Another 15 or so snaps came in close quarters, with the Steelers reverting to their goal line package in goal-to-go situations, where the team uses a true four-man front with either five or six linebackers. They began using six linebackers, but as the season progressed, tended to prefer to substitute one linebacker for an extra safety.
Most important in all this, however, is the fact that McLendon took roughly somewhere between 125 and 150 snaps in the nickel, or even dime defense, as one of two down linemen. Considering the amount of snaps that both Cameron Heyward and Stephon Tuitt were required to accumulate over the course of the season—just imagine if the Steelers didn’t have a nose tackle that could absorb some of those snaps.
The fact of the matter is, as it pertains to McLendon and his value to the team, in light of the reality of his pending free agency, is that he is not just a nose tackle, and that a true nose tackle is of much less value to the Steelers defense today—less so than it ever has been since they moved to a 3-4 defense.

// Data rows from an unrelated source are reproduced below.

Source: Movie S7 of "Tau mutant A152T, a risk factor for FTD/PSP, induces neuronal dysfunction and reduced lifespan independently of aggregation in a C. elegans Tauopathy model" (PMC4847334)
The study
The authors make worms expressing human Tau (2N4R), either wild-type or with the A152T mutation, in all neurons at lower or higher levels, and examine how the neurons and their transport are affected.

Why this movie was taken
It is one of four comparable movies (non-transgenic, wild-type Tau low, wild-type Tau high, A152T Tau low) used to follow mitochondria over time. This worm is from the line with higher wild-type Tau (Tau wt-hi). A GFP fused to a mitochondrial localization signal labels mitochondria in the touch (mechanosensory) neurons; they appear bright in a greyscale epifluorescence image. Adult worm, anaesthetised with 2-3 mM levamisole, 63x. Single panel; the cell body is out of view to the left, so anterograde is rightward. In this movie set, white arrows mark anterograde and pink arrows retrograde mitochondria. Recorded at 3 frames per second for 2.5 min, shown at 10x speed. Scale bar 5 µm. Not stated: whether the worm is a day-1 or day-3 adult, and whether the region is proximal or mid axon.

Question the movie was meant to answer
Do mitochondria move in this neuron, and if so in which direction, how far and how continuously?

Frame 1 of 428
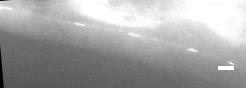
A touch receptor neuron sends one long, thin axon along the body wall, and this stretch of about 75 µm must be supplied with mitochondria from a cell body out of view. Mitochondria provide ATP and buffer calcium locally. In axons generally, kinesin-1 carries them outward along microtubules, which have their plus ends pointing away from the soma, and dynein brings them back; most sit docked at any given time. Tau binds the same microtubules, and in other systems it inhibits kinesin-1 while affecting dynein less (PMC5902456). This worm carries the higher level of wild-type human Tau, so the test is whether mitochondria still travel, which way, and with how many pauses.

At the start, five bright mitochondria labelled by the targeted GFP lie in single file, tracing an axon whose shaft is barely visible. Most are rods 3-4 µm long aligned with the axon, the most distal only about 2 µm, with centres roughly 12 to 23 µm apart. Much fainter spots, probably small mitochondria, lie on both sides of the middle rod. The diffuse glow alongside is probably gut autofluorescence. Sparse spacing alone does not show a transport defect, since normal adult touch neurons hold only about 5 mitochondria per 100 µm (PMC5997755), and one frame cannot separate docked from moving organelles.

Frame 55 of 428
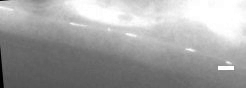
Axonal transport is working here at low level, and the movement seen so far is mostly toward the soma. At about 5-6 s a small, dim mitochondrion separates from the soma side of the middle rod, then creeps away, opening the gap from roughly 3.7 to 5 µm over 12 s with a near-standstill on the way. That averages little more than 0.1 µm/s, well below typical motor-driven runs, so probably dynein pulls in short bouts broken by pauses. On the other side of the middle rod, another dim mitochondrion that has sat about 5 µm beyond it moves nearly 3 µm toward the soma in about 3 s, then is lost from view. At close to 1 µm/s this also fits dynein; whether it joined the middle rod or only faded cannot be told.

The next rod toward the soma lengthens from about 3.5 to 5.5 µm, mainly by a thin distal extension. A second mitochondrion arriving or sliding out from alongside, or stretching by a motor, could each explain it.

The three rods farther out shift together by under 1 µm, which is movement of the worm; they remain docked. Whether Tau causes the pausing needs the control.

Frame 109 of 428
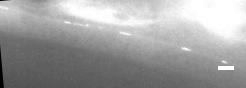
The retrograde mitochondrion now makes a fast run that fits a motor pulling it. After hardly moving for about 3 s, it jumps roughly 3 µm toward the soma within about a second, creeps another 1 µm or so over 7 s, and halts at the distal end of the long proximal rod. Dynein is the likely motor, so the earlier crawl probably reflects pauses or weak engagement with the microtubules rather than motors unable to pull at speed. Two fainter spots show behind it at the same moment and fade later, so its identity through the jump rests on matching brightness.

The long rod resolves into a bright proximal part and a thin distal part with a narrow gap between them. The thin part reaches outward by less than about 0.5 µm; the space beside it closes mainly because the retrograde mitochondrion moves in. Two mitochondria lying end to end, or fission of one, would look the same. Contact here does not establish fusion.

The three outer rods shift nearly together with the worm and remain docked. Retrograde transport therefore persists with high Tau, so far in short excursions. Whether the stop reflects Tau or the neighbouring mitochondrion is open.

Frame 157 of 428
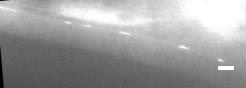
Despite the high Tau level, this axon supports a longer retrograde run than any seen earlier, marked by the pink arrow. A faint, thin mitochondrion emerges on the soma side of the bright proximal rod and travels about 12-13 µm in 9 s to the most proximal rod, whose visible length then grows distally by about 2 µm. It starts slowly, at roughly 0.5 µm/s for the first 4 s, then covers most of the distance at 2 µm/s or a little more. Dynein is probably working nearly continuously by then, so at least some tracks are open over this distance. Where it came from is unclear; it may have slipped past the bright rod or separated from it. Overlap at arrival cannot be told from fusion.

The earlier retrograde mitochondrion stays stalled. The thin mitochondrion beside it draws away from the bright rod, opening the gap to about 3 µm, consistent with weak kinesin pulling or with shortening of the organelle. The outer rods remain docked, shifting only slightly with the worm. My earlier description of only short excursions no longer holds.

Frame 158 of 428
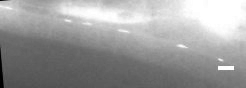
The axon as a whole moves here, not its mitochondria along their tracks. In a single frame interval, about 0.3 s, the mitochondria in the middle of this stretch shift sideways together by roughly 0.6-0.8 µm, the outer ones less and the most distal hardly at all. Motors move cargo along microtubules and cannot carry a row of separate mitochondria across the axon in step, so the body wall is probably flexing slightly, as residual muscle activity under light levamisole would do. The docked mitochondria ride along with the axon and keep their order, and the small changes in spacing are too slight to call transport.

The most proximal rod is the possible exception: its visible distal end retreats toward the soma by about 1 µm, more than its neighbour moves. The mitochondrion that has just arrived may be continuing its dynein-driven run, but body movement or a change in focus could also account for this. The interval says nothing new about Tau.

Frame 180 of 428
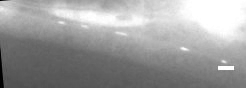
Over these roughly 7 s no mitochondrion makes a clear motor-driven run; what moves is mainly the worm, whose body wall and axon stretch slightly. Proximal mitochondria drift toward the soma, by about 2 µm for the bright rod, while the two most distal shift outward by about 1 µm, and the gut edge slides the same way as the proximal ones. Motors acting on separate cargoes would be unlikely to give this graded pattern, whereas relaxing or flexing muscle would. The most proximal rod retreats by little more than 1 µm, in step with the bright rod, so the retreat I suggested might be continuing dynein transport is better explained by body movement. At the very end it gives way abruptly to a diffuse glow in the same place as its neighbours blur, so it has probably left focus rather than moved away.

The gap from the bright rod to its thin distal neighbour widens by another 1-2 µm, more than the average stretch predicts. Uneven stretching, a small slide along the microtubules, or apparent shortening of the thin mitochondrion as focus drifts could each contribute. The others look docked, which alone cannot be blamed on Tau.

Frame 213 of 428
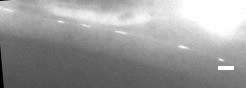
After about 6 s of quiet, the most proximal mitochondrion begins to move away from the soma. At first only a diffuse glow marks it; then its distal end creeps out and sharpens, and by the end lies about 2 µm farther out, relative to the steady bright rod, than when it was last sharp. Returning focus explains the sharpness but not this change of position, so outward transport, probably by kinesin-1, is the likelier reading.

The two most distal mitochondria shift toward the soma by about 0.4-0.6 and 0.9 µm, while the middle and bright proximal rods barely move. This reverses part of the earlier outward drift and keeps their order, so the body wall is probably recoiling with its docked cargo.

The thin mitochondrion beyond the bright rod now appears about 0.5 µm longer distally, with a faint tail. The stalled retrograde mitochondrion lying end to end with it, resolved by sharper focus, could explain this without stretching or fusion. The pause before this advance also occurs in healthy axons, so it does not implicate Tau.

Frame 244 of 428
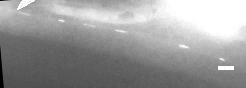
Outward transport now shows plainly despite the high Tau level, and kinesin-1 is the likely motor. The most proximal mitochondrion travels about 5 µm away from the soma in 10 s while its neighbours hold still, so the body wall cannot be carrying it. It first creeps, then advances at roughly 0.7 µm/s, nearly stops, and finally moves again at about 1 µm/s. The white arrow marks the same anterograde run. Stop-and-go progress probably reflects motors repeatedly losing and regaining traction; Tau could contribute, but such pauses also occur in normal axons.

The thin mitochondrion beyond the bright rod resolves into two faint segments end to end, the distal one reaching about 1.5 µm farther out. The previously stalled retrograde mitochondrion has probably been nudged outward, though stretching or fission would look similar. The brighter rods remain docked.

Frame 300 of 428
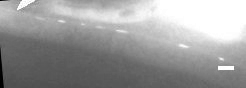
Outward transport continues at two sites, each in a brief bout, in the direction expected of kinesin-1. The most proximal mitochondrion advances about 4 µm over the first 9 s, at roughly 0.7 µm/s and then 0.3 µm/s. It then nearly stalls for the remaining 9 s, still about 4 µm short of the bright proximal rod. With no neighbour touching it, the stall suggests loss of motor drive, local anchoring or a track obstacle. Tau is one candidate, but these frames cannot single it out.

The faint end-to-end pair holds still for about 16 s, then separates within 3 s. The distal, longer segment moves 2-3 µm outward at nearly 1 µm/s, leaving a small spot behind. This weakens the stretching explanation and favours two independent mitochondria, though fission is not excluded. If the mover is the former retrograde traveller, as I suggested, it has reversed direction, but the small spot left behind makes that identity uncertain.

The four brighter rods remain docked.

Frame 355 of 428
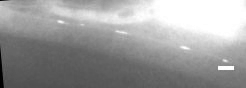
Both travellers move farther outward, probably on kinesin, until each reaches a docked mitochondrion. The most proximal one, nearly stalled for another 2 s, resumes at about 1 µm/s and comes up against the bright proximal rod by 6-8 s, so its earlier stall was a reversible pause, not lasting anchorage or a permanent block. Its faint trailing end lingers on the soma side of the rod for another 8 s or so, then fades, while in the last 2 s a faint tail projects distally. It may be slipping past the rod, but focus or changing overlap could look similar.

The farther traveller advances another 5 µm or so at roughly 0.5-0.8 µm/s and merges into the middle rod's outline within 7-8 s. It does not emerge clearly beyond it, and the rod ends little longer but about a third brighter, so overlap is likely; fusion cannot be excluded.

The small spot left behind holds still, and the outer mitochondria shift outward slightly, probably with the body wall. Docked mitochondria may be where travellers pause, independently of Tau: in normal touch neurons under levamisole, moving mitochondria can cross, pause or split at stationary ones (PMC8260276).

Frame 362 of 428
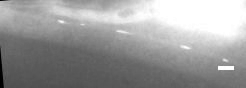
The axon is mostly quiet over these 2 s or so, but the traveller that merged with the middle rod may be starting to leave on its distal side. That rod holds its length for most of the interval while creeping outward by a few tenths of a micrometre. Only at the very end does a thin, tapered tip project about 1 µm farther from the soma. Kinesin pulling the second mitochondrion past a docked one would explain this, and would favour the overlap I suggested over fusion. Stretching of a single organelle or a focus change remains possible, since the tip has only just appeared.

The bright proximal rod keeps its faint distal tail without visible advance, so the other traveller, if that is what the tail is, is still paused there. The small spot and the two outer mitochondria stay docked, with only slight sideways drift of the body wall. So brief a pause says nothing about Tau.

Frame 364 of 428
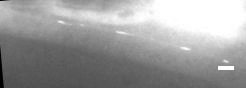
The body wall makes a small sideways jerk here, carrying the axon and its mitochondria together, so this is not transport. Almost nothing changes for the first third of a second. Then all five visible mitochondria shift across the axon by roughly 0.2-0.4 µm, more in the two outer ones, and keep their order. A slight muscle twitch under light levamisole is the likely cause, as in the earlier sideways jump.

Within the same step, the faint distal tails of the bright proximal rod and the middle rod each reach about 0.5 µm farther from the soma, while the bodies of both rods stay put along the axon. Kinesin may be easing both travellers past their docked partners. However, the outer rod looks sharper and the small spot dimmer at the same moment, so a change in focus could reveal more of each tail. Less than a second cannot separate these, nor does it bear on Tau.

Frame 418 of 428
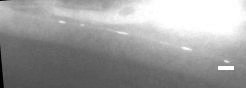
Outward transport, probably by kinesin-1, now carries both travellers past the docked mitochondria they had met, settling that the faint distal tails were moving organelles rather than a focus effect. Over 18 s each moves roughly 12 µm outward, while the docked rods stay put.

The proximal traveller leaves the bright rod, creeps past the stationary small spot over several seconds, then speeds up to about 1.2-1.7 µm/s and reaches the soma side of the middle rod. The farther one slides off the middle rod, nearly halts for about 6 s, then runs at a similar speed to within about 3-4 µm of the next docked rod.

The rods they leave remain as compact mitochondria, and the middle rod returns to about the brightness it had before its visitor arrived, so slipping past one another is more likely than lasting fusion, although brief fusion followed by fission is possible. Travellers pause at docked mitochondria but are not blocked by them, and the high Tau level has not closed these tracks. Whether Tau adds to the pausing still needs the control.

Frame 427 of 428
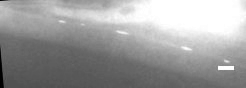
Both travellers keep moving outward as the recording ends, probably on kinesin, which brings each up to the next docked mitochondrion. Over 3 s, the proximal one creeps along the soma side of the middle rod, its trailing end advancing only about 1 µm in the first 2 s or so. It then draws in another 1.5-2 µm within 0.7 s, leaving a compact rod no longer distally than before. Overlap is the likeliest reading, given how travellers earlier slipped past docked neighbours, though sharper focus may exaggerate this last step.

The farther traveller also barely moves at first, then shows as a very faint streak within about 1-2 µm of the next rod. The docked rods and small spot hold position, so the body wall is not carrying them.

In this axon, high wild-type Tau permits mitochondrial transport in both directions, with pauses; most bright rods stay docked. Whether Tau reduces movement or lengthens pauses requires comparison across many axons with the non-transgenic control.

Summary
A touch neuron axon relies on mitochondria for local ATP and calcium buffering. Here a few bright mitochondria stay docked along the axon while small, faint ones travel between them, probably on kinesin outward and dynein inward; the motors themselves are not labelled.

Early movement was mainly toward the soma. One dim mitochondrion left the middle rod at about 6 s, crept, ran about 3 µm within roughly a second near 22 s, and came to rest at the bright proximal rod by about 29 s. Another dim one beyond the middle rod moved nearly 3 µm at 10-13 s and was lost. A third covered 12-13 µm in about 9 s, ending near 52 s. A quiet phase followed until about 66 s, with mostly body-wall motion.

Outward traffic then dominated. From about 66 s the most proximal mitochondrion advanced in bouts and met the bright rod at about 107 s. A second left a faint end-to-end pair near 98 s and merged with the middle rod's outline by about 108 s. Both emerged distally and ran about 12 µm farther by 139 s. At 142 s they lay at or close to the next docked mitochondria, while the docked rods remained in place.

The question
Yes, mitochondria move in both directions, and the movie shows this clearly for this axon. The longest retrograde run (frames 129-157) was 12-13 µm, slow for 4 s and then about 2 µm/s. Two anterograde travellers (frames 198-427) covered roughly 25 and 33 µm if their identities held through overlap, running at about 0.5-1.7 µm/s with repeated stops. The white arrow at frame 244 marks one of them. Most bright rods made no transport run. The movie answers only partly how far individual organelles go, because they overlap and reach the end of the recording. It cannot show whether high Tau alters transport. The one non-transgenic movie also has docked rods, a stop-and-go traveller that passes one of them, and a reversal, so none of these is specific to Tau; rates and pause lengths need many axons.

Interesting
1. Travellers pause where they meet docked mitochondria, then emerge beyond them (frames 300-427). The middle rod brightens by about a third while its visitor is there and returns to about its earlier level, which favours passing over lasting fusion. Bleaching experiments in normal touch neurons found that movers may cross, pause, or leave some matrix GFP in a stationary mitochondrion (PMC8260276). Repeating such bleaching in Tau worms, and in fusion mutants, would show whether Tau changes this exchange.

2. The moving mitochondria are faint and small, while most bright ones stay docked. Size or anchoring may set mobility. I am moderately sure, from few organelles; faintness could also reflect focus or motion, though small, faint movers are also described in normal touch neurons (PMC8260276). Measuring length against motility in many axons, and in fission mutants, would test this.

3. Traffic changed from mainly retrograde to mainly anterograde after about 66 s, and one organelle near the bright rod may have reversed. This could reflect a shift in motor balance. In touch neurons UNC-16/JIP3 and UNC-76/FEZ1 set the balance of transport in the two directions, while miro mutants leave mitochondrial density unchanged (PMC5997755). Chance is quite possible and my confidence is low. Longer recordings with single-organelle photolabelling, comparing non-transgenic and Tau worms and unc-16 mutants, would test it.

What McLendon offers is a player who has flexibility, something that Hoke had, but McLendon is more physically gifted and more stout.
While he may not excel at everything, he can do anything that you ask of him. He can play the role of a traditional nose tackle. He can take on double teams, in spite of protestations to the contrary. He can be that two-gapper, but he can also be a penetrating one-gapper, where he is often at his best.
He can also play the five-tech defensive end, and he can play the three-tech defensive tackle in sub-packages. And we know that he can do all these things because he did all of them just last season, even in the same game. That is an element of his value that should not be so easily overlooked.